Hertz Global Holdings Inc. brought in restructuring advisers to rework the rental-car company’s debt amid a bleak outlook for business trips and vacations.

Management is seeking advice from restructuring bankers at Moelis & Co. on ways to boost liquidity and avoid filing for Chapter 11 bankruptcy, according to people familiar with the situation.

One of the options that has been under discussion with bankers is raising cash by issuing new debt, Bloomberg previously reported. The maneuver would need an amendment to a secured debt facility, the people said, asking not to be identified while discussing a private matter. The situation remains fluid and plans could change, depending on market conditions and federal support.

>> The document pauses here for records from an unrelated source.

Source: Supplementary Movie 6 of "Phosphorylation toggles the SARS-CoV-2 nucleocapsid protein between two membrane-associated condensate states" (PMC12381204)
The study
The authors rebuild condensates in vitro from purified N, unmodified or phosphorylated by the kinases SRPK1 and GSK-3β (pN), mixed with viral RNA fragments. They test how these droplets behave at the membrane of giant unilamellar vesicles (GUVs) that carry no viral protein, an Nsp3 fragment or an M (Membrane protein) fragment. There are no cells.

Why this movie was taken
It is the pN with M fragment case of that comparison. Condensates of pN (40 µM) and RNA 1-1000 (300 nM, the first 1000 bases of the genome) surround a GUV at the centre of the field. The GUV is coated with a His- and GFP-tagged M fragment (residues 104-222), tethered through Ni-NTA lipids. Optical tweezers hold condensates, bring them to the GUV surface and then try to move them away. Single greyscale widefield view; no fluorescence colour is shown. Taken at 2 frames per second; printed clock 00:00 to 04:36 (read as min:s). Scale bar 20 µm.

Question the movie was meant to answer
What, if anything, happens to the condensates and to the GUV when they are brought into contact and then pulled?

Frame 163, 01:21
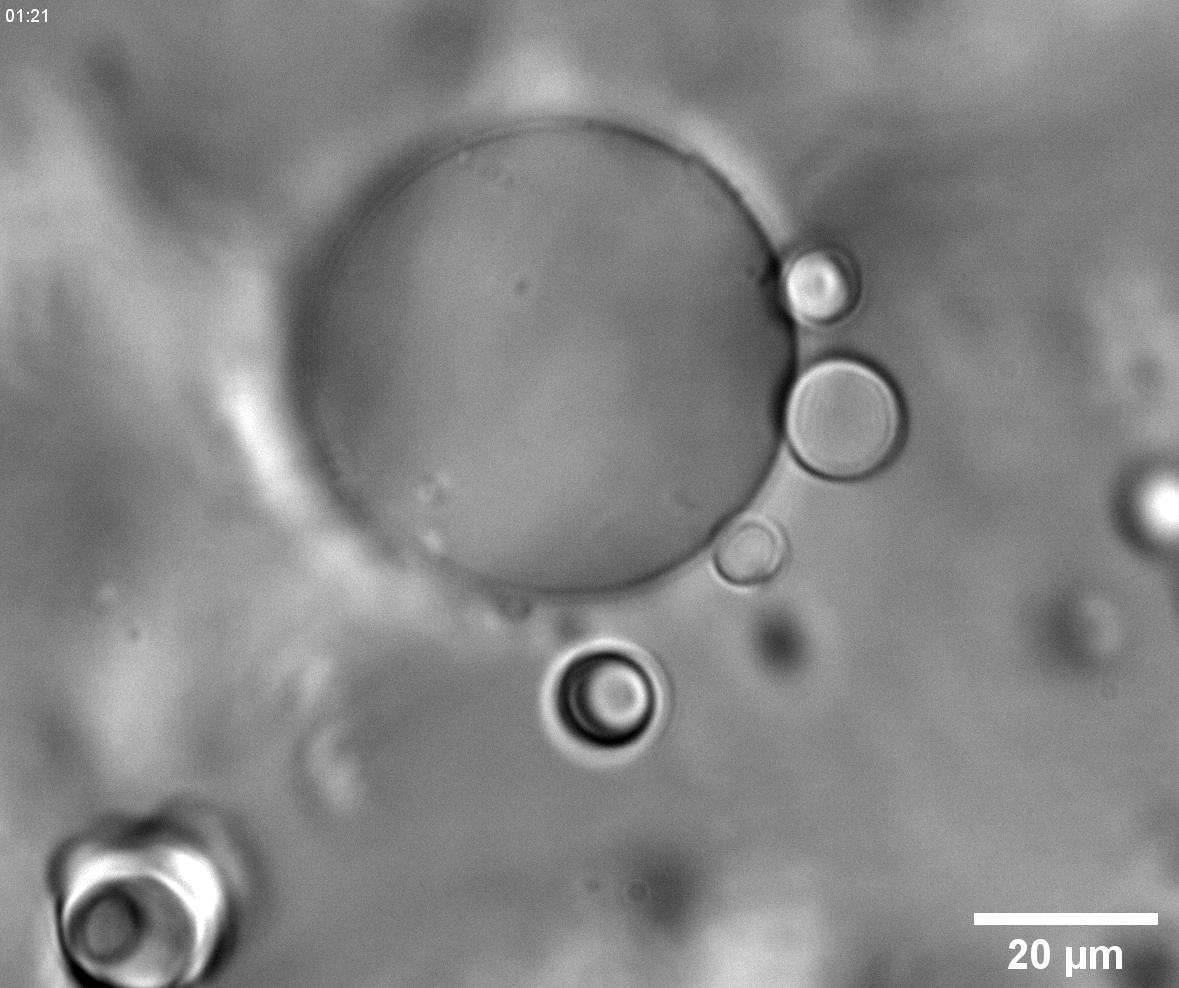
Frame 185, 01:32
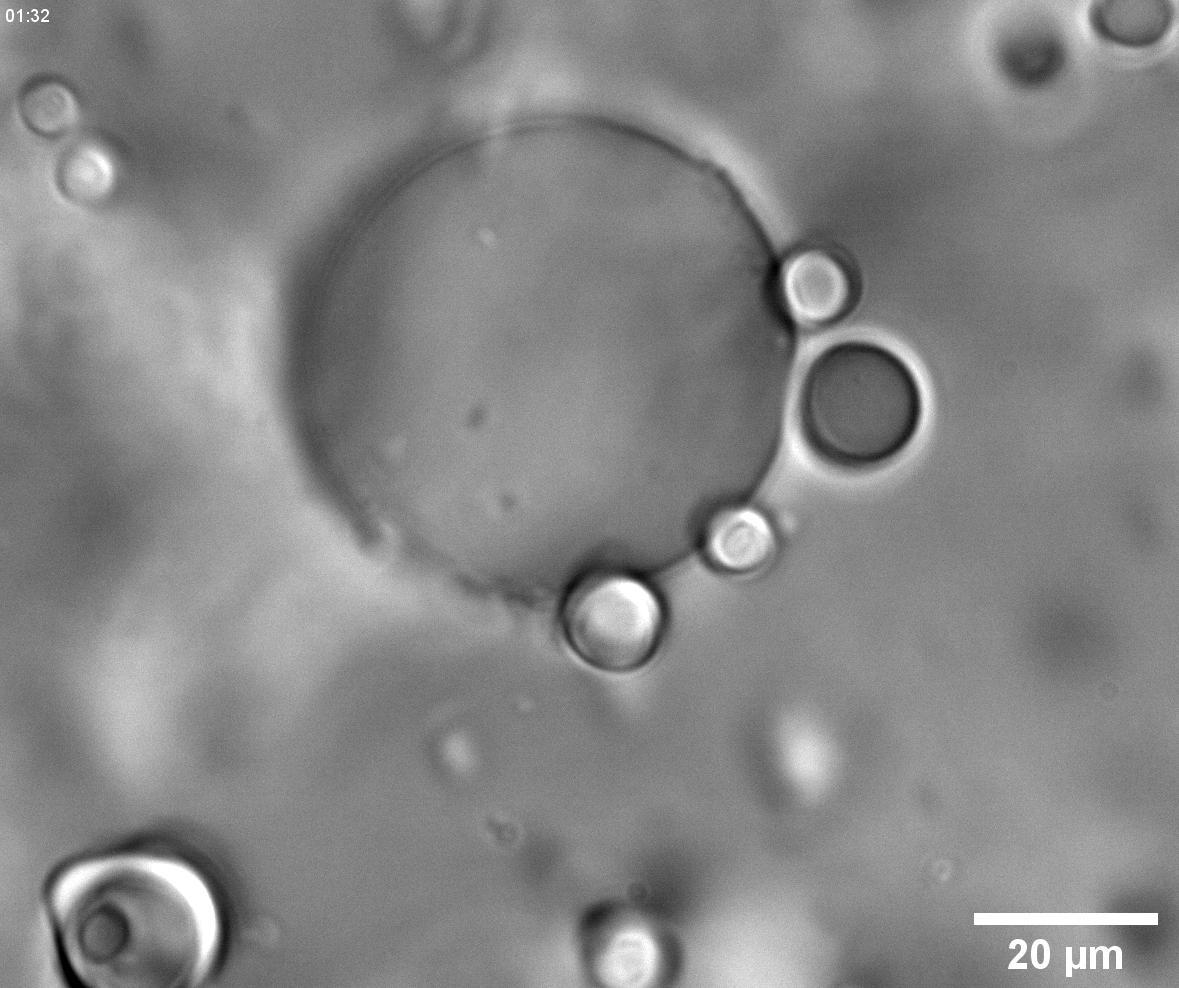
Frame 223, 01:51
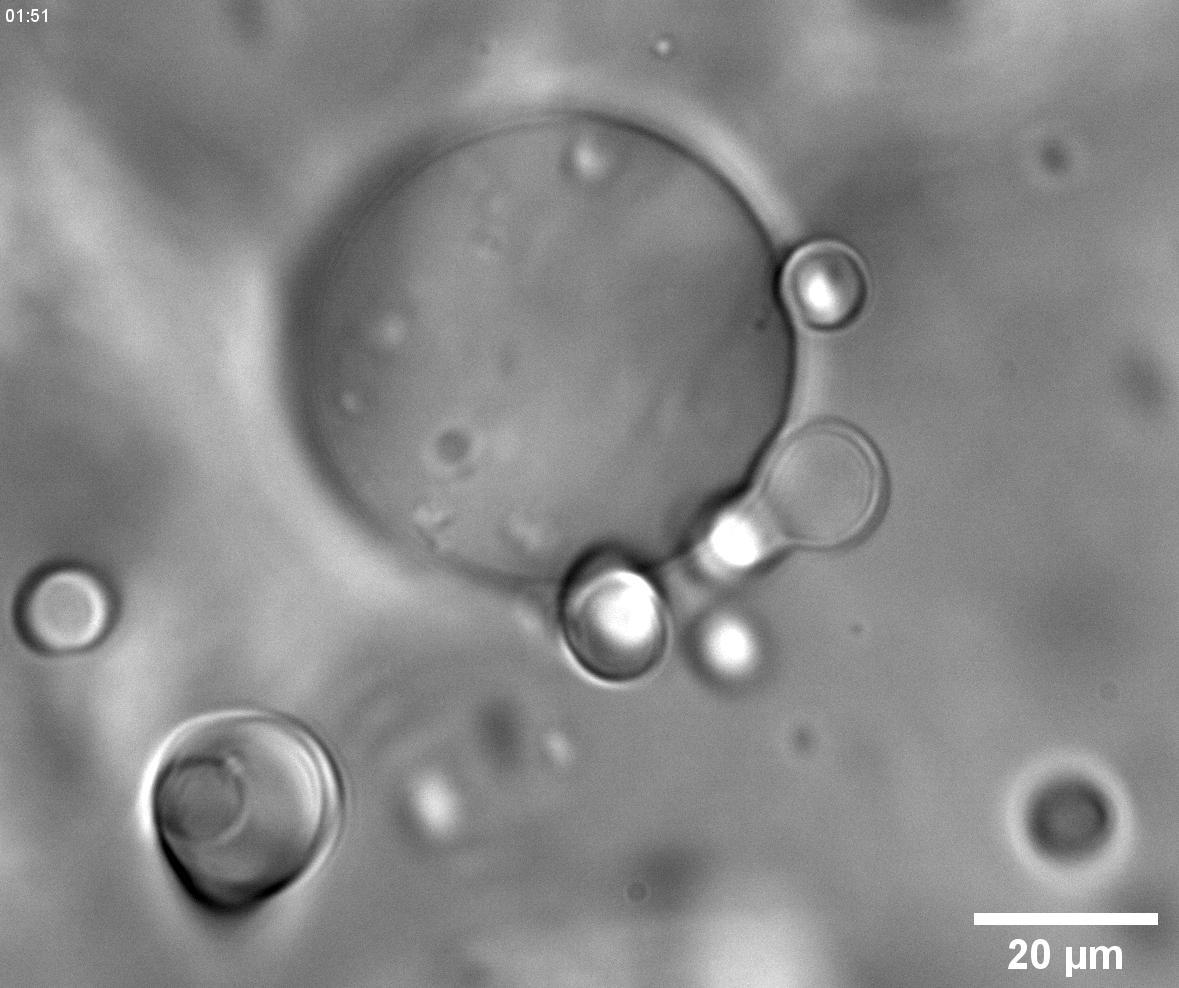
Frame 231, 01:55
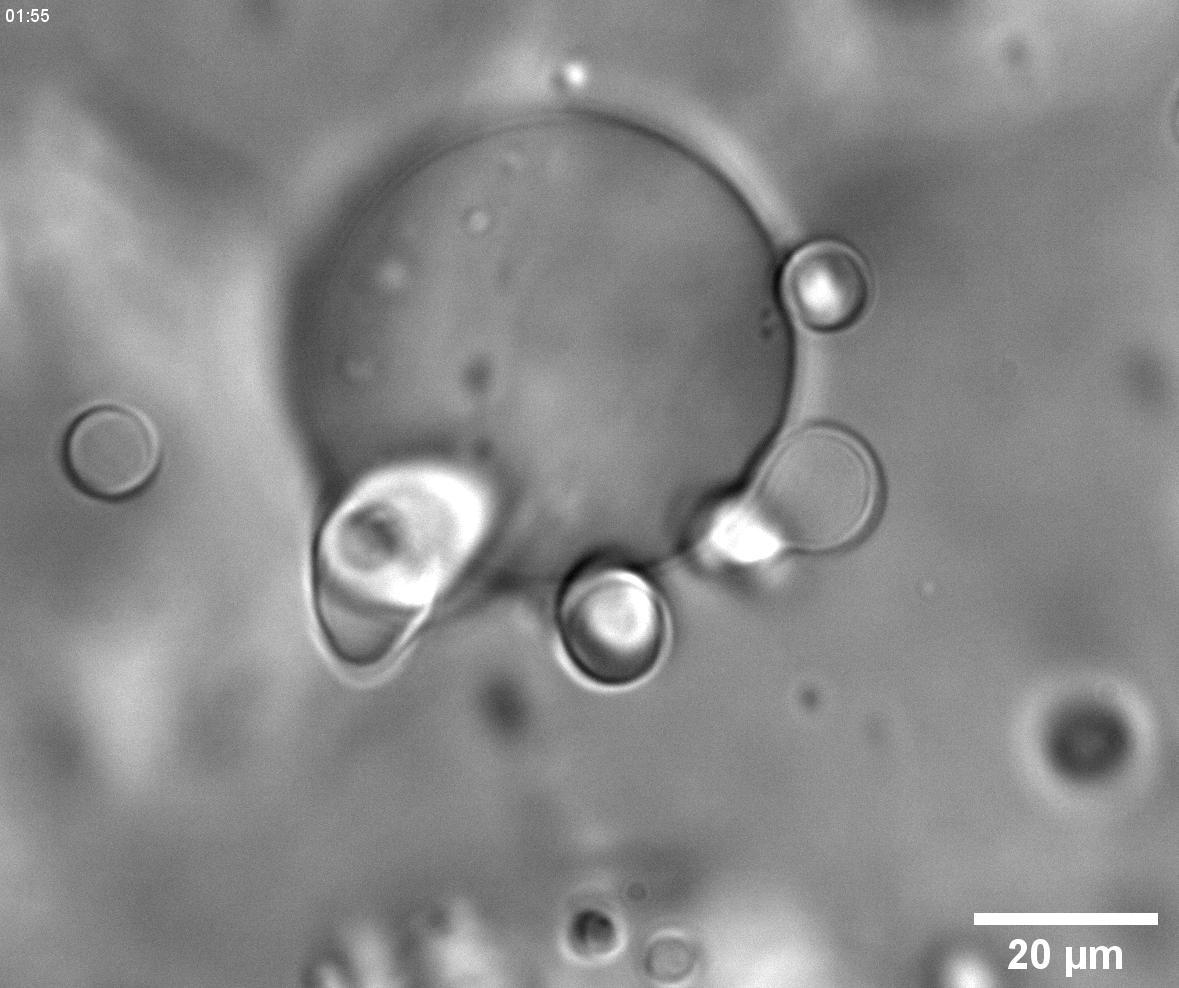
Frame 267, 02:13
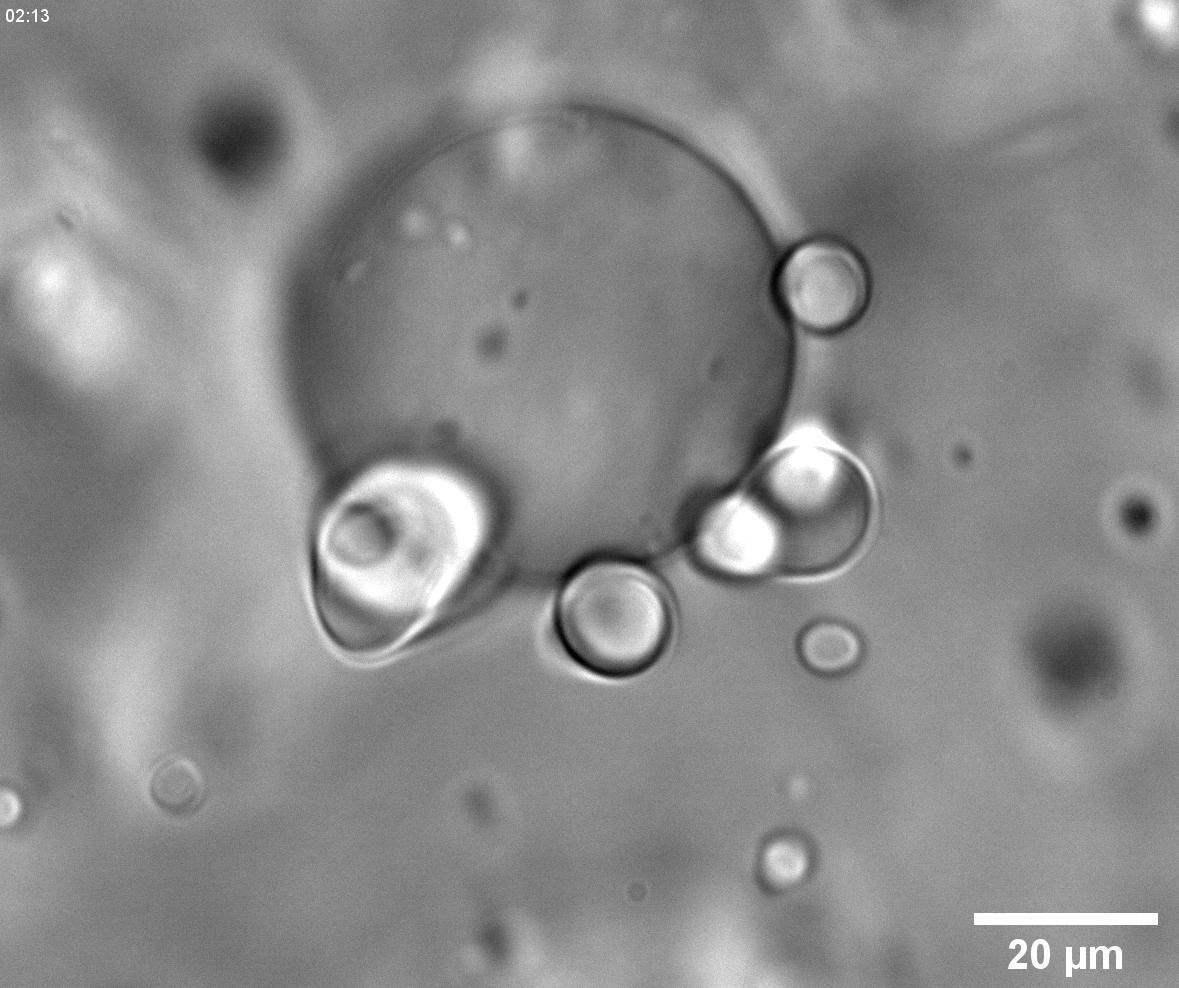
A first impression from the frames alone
Small ring-like bodies stay with the M-coated GUV and gather at one pole, although every large condensate comes off. Seen: the lower left rim looks beaded from about 01:21 to 01:42. Small rings and specks then lie over the vesicle, and a cluster sits at the upper pole from about 02:29 to 03:46 while free droplets drift past in roughly that direction. Inference: these bodies are attached to a fluid membrane and swept to its downstream pole. If they are small pN-RNA droplets, weak M binding may hold small bodies that a trap or drag would remove at larger size, which would qualify the 'no adhesion' reading. They could instead be lipid debris, small vesicles, or particles inside the lumen.

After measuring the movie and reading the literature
Small bodies creep over a vesicle and gather
In one movie of one M-coated vesicle, from which the large droplets come off, small bodies (up to about 20 blobs counted at one end at once) creep across it several times slower than the surrounding fluid and gather at that end, but what they are made of and whether the viral M protein holds them were not tested.

What was not tested comes first. Nothing in the movie is labelled, no small body was pulled, depth was not calibrated, and my attempt to track slow bodies in the no-fragment control failed. So composition, true attachment and a role for M are open. Everything below is one vesicle in one movie.

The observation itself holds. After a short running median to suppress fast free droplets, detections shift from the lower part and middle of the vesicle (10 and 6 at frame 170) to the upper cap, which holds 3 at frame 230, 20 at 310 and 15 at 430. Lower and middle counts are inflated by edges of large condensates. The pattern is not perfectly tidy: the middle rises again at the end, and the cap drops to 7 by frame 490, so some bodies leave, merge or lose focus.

A representative for Hertz, based in Estero, Fla., declined to comment. Andrea Hurst, a spokeswoman for Moelis, declined to comment. Hertz has $1 billion in liquidity and no significant corporate debt maturities until June 2021, according a March 26 filing.

Revenue at Hertz has been squeezed as governments around the world instruct their residents to stay at home for all but essential travel. The company’s brands include Dollar, Thrifty and Firefly. With cancellations soaring and new bookings scarce, CEO Kathy Marinello has been consolidating locations, cutting staff and reducing capital spending to preserve liquidity.

The squeeze calls into question Hertz’s ability to manage its nearly $500 million of annual corporate interest expenses, Joel Levington of Bloomberg Intelligence said in a note.

More pressure will come from weak used car prices, according to S&P Global Ratings. That’s a problem because Hertz regularly retires and sells off thousands of older cars from its fleet, and the proceeds are needed to reinvest in new vehicles.

Bonds fall

Hertz’s loans and notes are trading at deeply distressed levels, with bonds maturing in 2024 falling to less than 30 cents on the dollar from around par as recently as last month. In credit markets, derivatives linked to the company are pricing in more than 95 percent odds of a default in the next three years.

“But we think it may be sooner than later — particularly since federal car-rental aid doesn’t appear to be forthcoming — to preserve liquidity and to help reorganize the company with a less-stressed balance sheet,” Levington wrote.

Elements of the potential financing deal were reported earlier by Reuters.